Me encuentro al borde de una colina, mirando una copia de la primera estribación de la cordillera que nace en mi barrio. Y entre ella y mi casa hay un arroyito que calca al Jaya de ahora. Sin embargo, sé de la lejanía y de un aspecto vinculante, aún mas poderoso que lo señalado. Que surge al ir a la farmacia, visitar el médico familiar, cumplir con la cita del especialista ó cuando es menester, internarme.
Y es lo que me tiene -elucubrando- día y noche: ya que en los lugares mencionados, me uno a gente, veinte años por encima de mi edad. Entonces viajo al pasado. Cuando nací en un bohío bajo los cuidados de una partera, en vez de un equipo de profesionales del ramo. Y comparo el seguimiento de aquí, con el de aquel tiempo con las embarazadas de mi pueblo. Y equiparo la alimentación de un feto aquí con el de otrora allá.
Relacionando el proceso seguido en mi rancho con este: un primer encuentro de preñadas, iniciado con un vaso de leche. Y al final recibir todas, una orden para granos, leche, jugos y cereales; redimible en cualquier bodega. Y esa inspección del recién nacido, para detectar cualquier vestigio de anomalía futura. Qué incluye, sí es necesario, un cambio del tipo de sangre.

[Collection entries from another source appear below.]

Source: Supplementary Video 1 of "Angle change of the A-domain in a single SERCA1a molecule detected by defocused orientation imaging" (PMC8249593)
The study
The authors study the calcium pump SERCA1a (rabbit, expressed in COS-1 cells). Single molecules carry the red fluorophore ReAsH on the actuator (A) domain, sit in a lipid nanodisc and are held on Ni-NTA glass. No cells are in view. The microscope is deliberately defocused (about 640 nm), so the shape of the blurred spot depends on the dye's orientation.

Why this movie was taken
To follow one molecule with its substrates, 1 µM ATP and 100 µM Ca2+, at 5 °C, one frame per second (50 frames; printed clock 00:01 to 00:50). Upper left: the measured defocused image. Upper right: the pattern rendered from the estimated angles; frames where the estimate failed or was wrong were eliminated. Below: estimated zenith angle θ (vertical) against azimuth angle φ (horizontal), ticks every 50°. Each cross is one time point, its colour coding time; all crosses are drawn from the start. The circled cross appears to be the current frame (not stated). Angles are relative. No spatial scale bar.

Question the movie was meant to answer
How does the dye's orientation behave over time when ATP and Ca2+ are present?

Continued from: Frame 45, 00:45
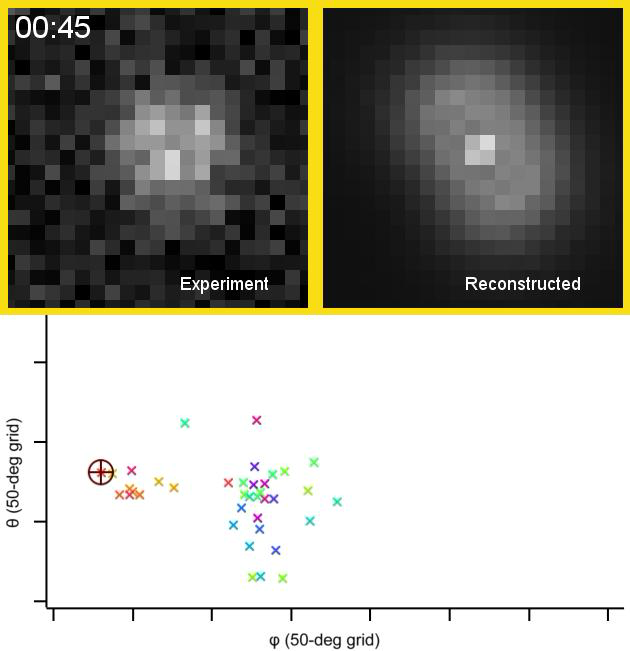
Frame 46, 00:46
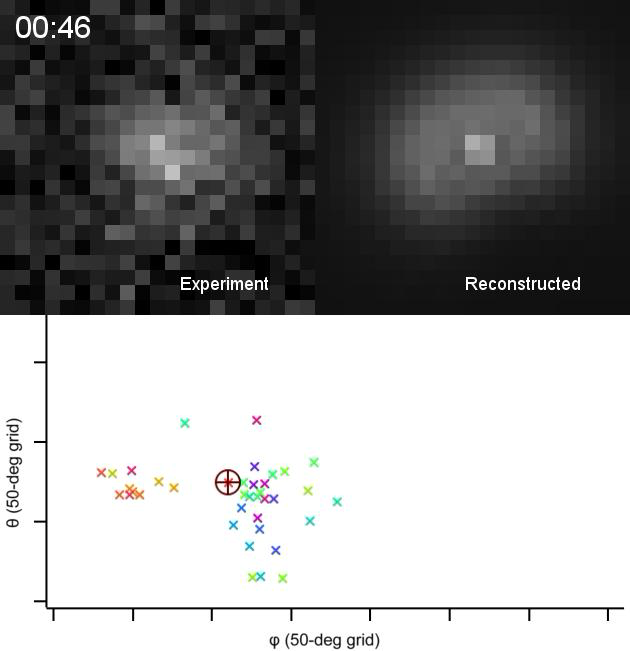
The A domain may have swung back to the edge of its first orientation range, after about nine seconds in the second. Between 00:45 and 00:46 the dye's φ reverses by about 80° within one frame, landing roughly 20° short of the first group's centre, while θ changes by only about 6°. The measured pattern shifts only slightly in that direction, no farther than it did at 00:40 when the estimate stayed in the second group. ReAsH dims by about a fifth but remains well above its usual level in the first orientation. Both make a complete return doubtful.

If the return is real and the outward swing was E1P to E2P, the pump may now have lost its phosphate and passed from E2 back to E1, where Ca2+ rebinds and the A domain rotates back. Reversal from E2P to E1P without hydrolysis would look similar, although a related bacterial Ca2+ pump shows no such reversal once Ca2+ is released [PMC11977196]. I cannot call this a completed cycle. The authors' border disappears now, so their marked phase ends as φ changes. Unvisited crosses with similar time codes lie at both azimuths, so the return may be brief.

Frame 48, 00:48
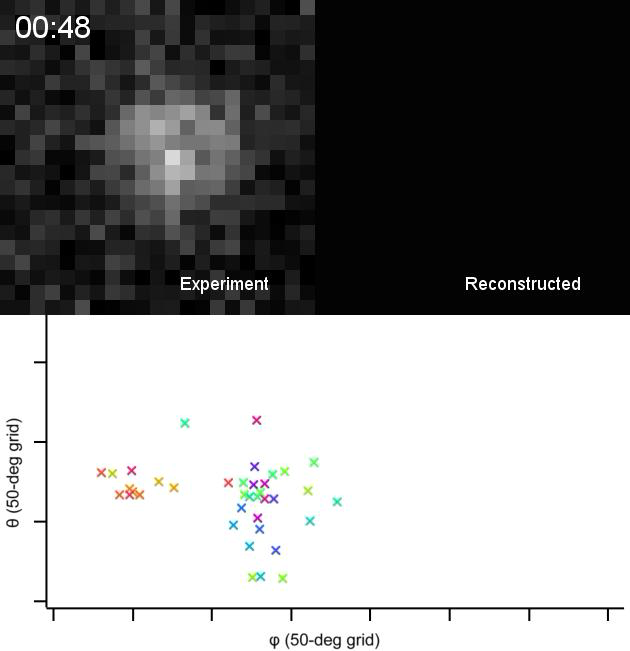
The A domain appears to be back in its second orientation by 00:47, so the 00:46 return was either very brief or a misfit. φ moves about 60° away from the first group into the densest part of the second, while θ falls by only about 8°. The measured pattern changes much less than the turned reconstruction, which makes me trust 00:46 less.

A true return and second swing would need ATP binding, phosphorylation and E1P to E2P within about a second, after a first dwell of more than 30 s. That is possible by chance, but at 1 µM ATP and 5 °C a misfit or wobble seems likelier. The border stays absent although φ is back, so it marks one continuous stretch chosen by the authors and not every second-orientation frame.

At 00:48 the orientation is undetermined although ReAsH is as bright as during the long second-orientation dwell, so photon shortage or bleaching does not explain the gap. Motion during the exposure or an ambiguous fit could, leaving the pump's state open.

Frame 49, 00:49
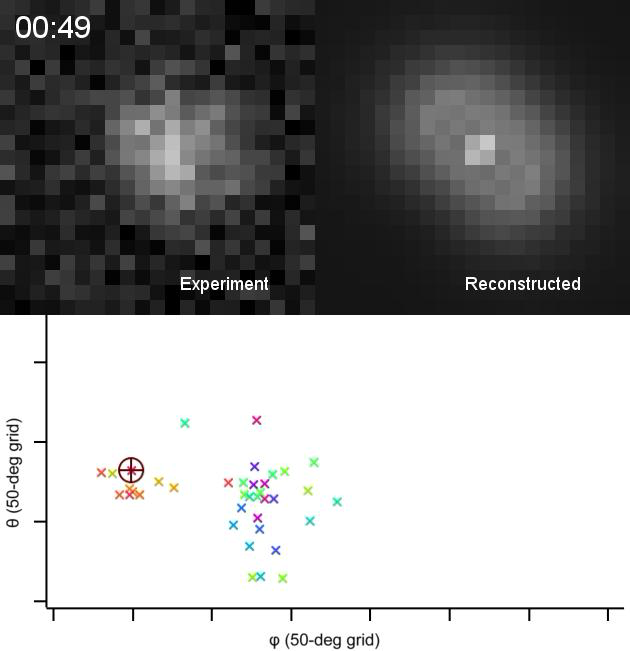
The A domain appears to remain in its second orientation. At 00:49 the dye's φ is almost identical to its 00:47 value on the far side of the unresolved second, and θ is about 15° higher, close to the 00:37 and 00:45 estimates. That tilt revisits angles already seen in this group, so wobble or fitting error suffices. The measured pattern, noisy but densest at its centre, broadly matches the elongated reconstruction and resembles the unfitted 00:48 pattern, which weakly argues against a large swing during the gap.

Since 00:37, every accepted estimate except 00:46 has fallen in this orientation, so that return now looks more like a misfit or a brief reversal than the end of the dwell. If the 00:37 swing was E1P to E2P, the pump may still be in an E2-like state, with dephosphorylation or the return to E1 slowed at 5 °C. No sustained return, and so no completed cycle, has been shown.

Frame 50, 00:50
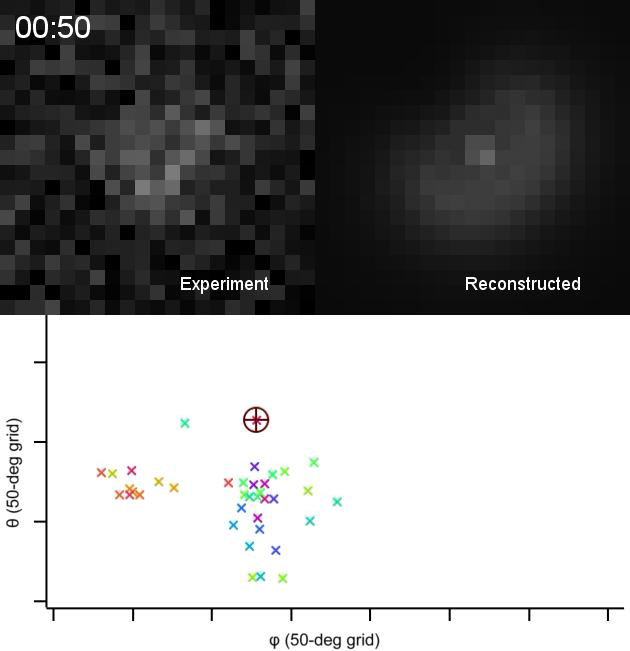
The A domain may have swung back toward its first orientation in the last recorded second, after about 13 s spent mostly in the second. At 00:50 the dye's φ reverses by about 80°, to the first group's centre. Unlike at 00:46, the measured pattern turns more clearly: its brightest pixels now run along the other diagonal, as in the reconstruction. ReAsH also drops to about half its 00:49 brightness, to a level usual in the first orientation. Together these make a real reorientation more credible here, although a chance dimming alone could produce a bad fit.

The conformation is not simply restored, because θ also rises by about 30°, placing this estimate well above the rest of the first group. With so few photons, fitting error or domain wobble could explain that offset.

If the 00:37 swing was E1P to E2P, dephosphorylation and return to E1 would fit; reversal to E1P would look similar. Because the record ends here, a lasting return cannot be tested. The movie supports two preferred orientations with one sustained switch, but not a completed cycle or proof of Ca2+ transport.

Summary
SERCA1a uses ATP to move Ca2+ across the membrane, and its A domain links phosphorylation in the cytoplasmic headpiece to the transmembrane Ca2+ sites. Structures show this domain rotating roughly 90° from E1P to E2P [PMC8501872] and tilting less when ATP binds Ca2+-loaded E1. Here ReAsH reports that domain in one molecule. From 00:02 to 00:12 it kept one azimuth while θ wavered; a neighbouring emitter contaminated the pattern until 00:07. From 00:14 to 00:20, which the authors enclosed in a border, accepted θ averaged about 25° lower, but the averaged measured pattern is not distinguishable from the rest of the first orientation. From 00:22 to 00:35 the first azimuth recurred amid large, mostly dim outliers and two likely misfits. After a dim second at 00:36, φ swung about 90° by 00:37 and stayed there through 00:45, most of it within a second, different border. ReAsH became nearly twice as bright as before. Apparent reversals followed at 00:46 and 00:50, with the second orientation in accepted estimates between them.

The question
The movie answers this partly. With ATP and Ca2+ present, the dye does not rotate steadily: it dwells for seconds near preferred orientations, and its one sustained switch took no more than about two seconds. The clearest evidence is the azimuthal swing between the first orientation (best seen at 00:23 and 00:26) and the second (00:37 to 00:45). The measured pattern turns and brightens with it, so it does not rest on the fit alone. The smaller tilt at 00:14 to 00:20 is in the estimates but not clearly in the images. Of the returns, 00:46 is weakly supported; 00:50 turns and dims as a return would, but ends the record. Assigning the tilt to ATP binding and the swing to E1P to E2P is plausible from structures, but orientation alone cannot prove it. One molecule without a no-ATP control cannot exclude nanodisc motion. The companion recordings, at 100 µM ATP, are not such a control.

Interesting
1. The low-θ phase (00:14 to 00:20) might be an ATP-bound headpiece preceding the large swing. My confidence is low: the measured pattern favours little tilt, θ later recovers, and solution work finds the Ca2+-bound headpiece compact even without ATP [PMC3394785, PMC3203174]. Test: compare Ca2+ alone with Ca2+ plus AMPPCP, then vary ATP and see whether the wait before the tilt shortens.

2. ReAsH is brighter and steadier in the second orientation. The dye may be better excited there, or docking of the A domain may change its surroundings. Confidence is high for the brightening and low for its cause. The narrower θ scatter there does not show a stiffer domain, because similarly bright, well-fitted frames of the first orientation scatter about as little. Test: compare brightness and scatter at matched photon counts in a BeF-stabilised E2P analogue and in Ca2+-bound E1, rotating the excitation polarisation.

3. The reversals at 00:46 and 00:50 could be E2P returning briefly to E1P, or hydrolysis followed by E1. In a related bacterial Ca2+ pump, E2P showed no reversal after Ca2+ release [PMC11977196], which would favour hydrolysis if the returns are real. Confidence is low. Test: image faster, and use a dephosphorylation-deficient TGES-loop mutant; reversals that persist would not require hydrolysis.

Y paso, mentalmente, a la alimentación escolar de los primeros tres lustros del niño. Y me desquician esas camas vacías, a menos de que se trate de accidentes, en los centros asistenciales. Que abren el archivo de mis visitas dominicales al San Vicente de Paúl. Un hospital a casa llena. Y vuelvo a ver las maltas morenas con los panes de agua llevados a los pacientes.
Pero me aturde más lo que observo en el parqueo de mi farmacia, costándome mucho interpretarlo: y es ver bajar retorcidos ancianos de carros del año. ¡Qué en mi patria no manejarían ya, ni un triciclo! Y verlos bajar solos. Con desobedientes pasos a sus cerebros. Seres, más que octogenarios, todavía asiduos al ‘liquor store’. Cargando botellones, que desde la distancia, logran asombrarme.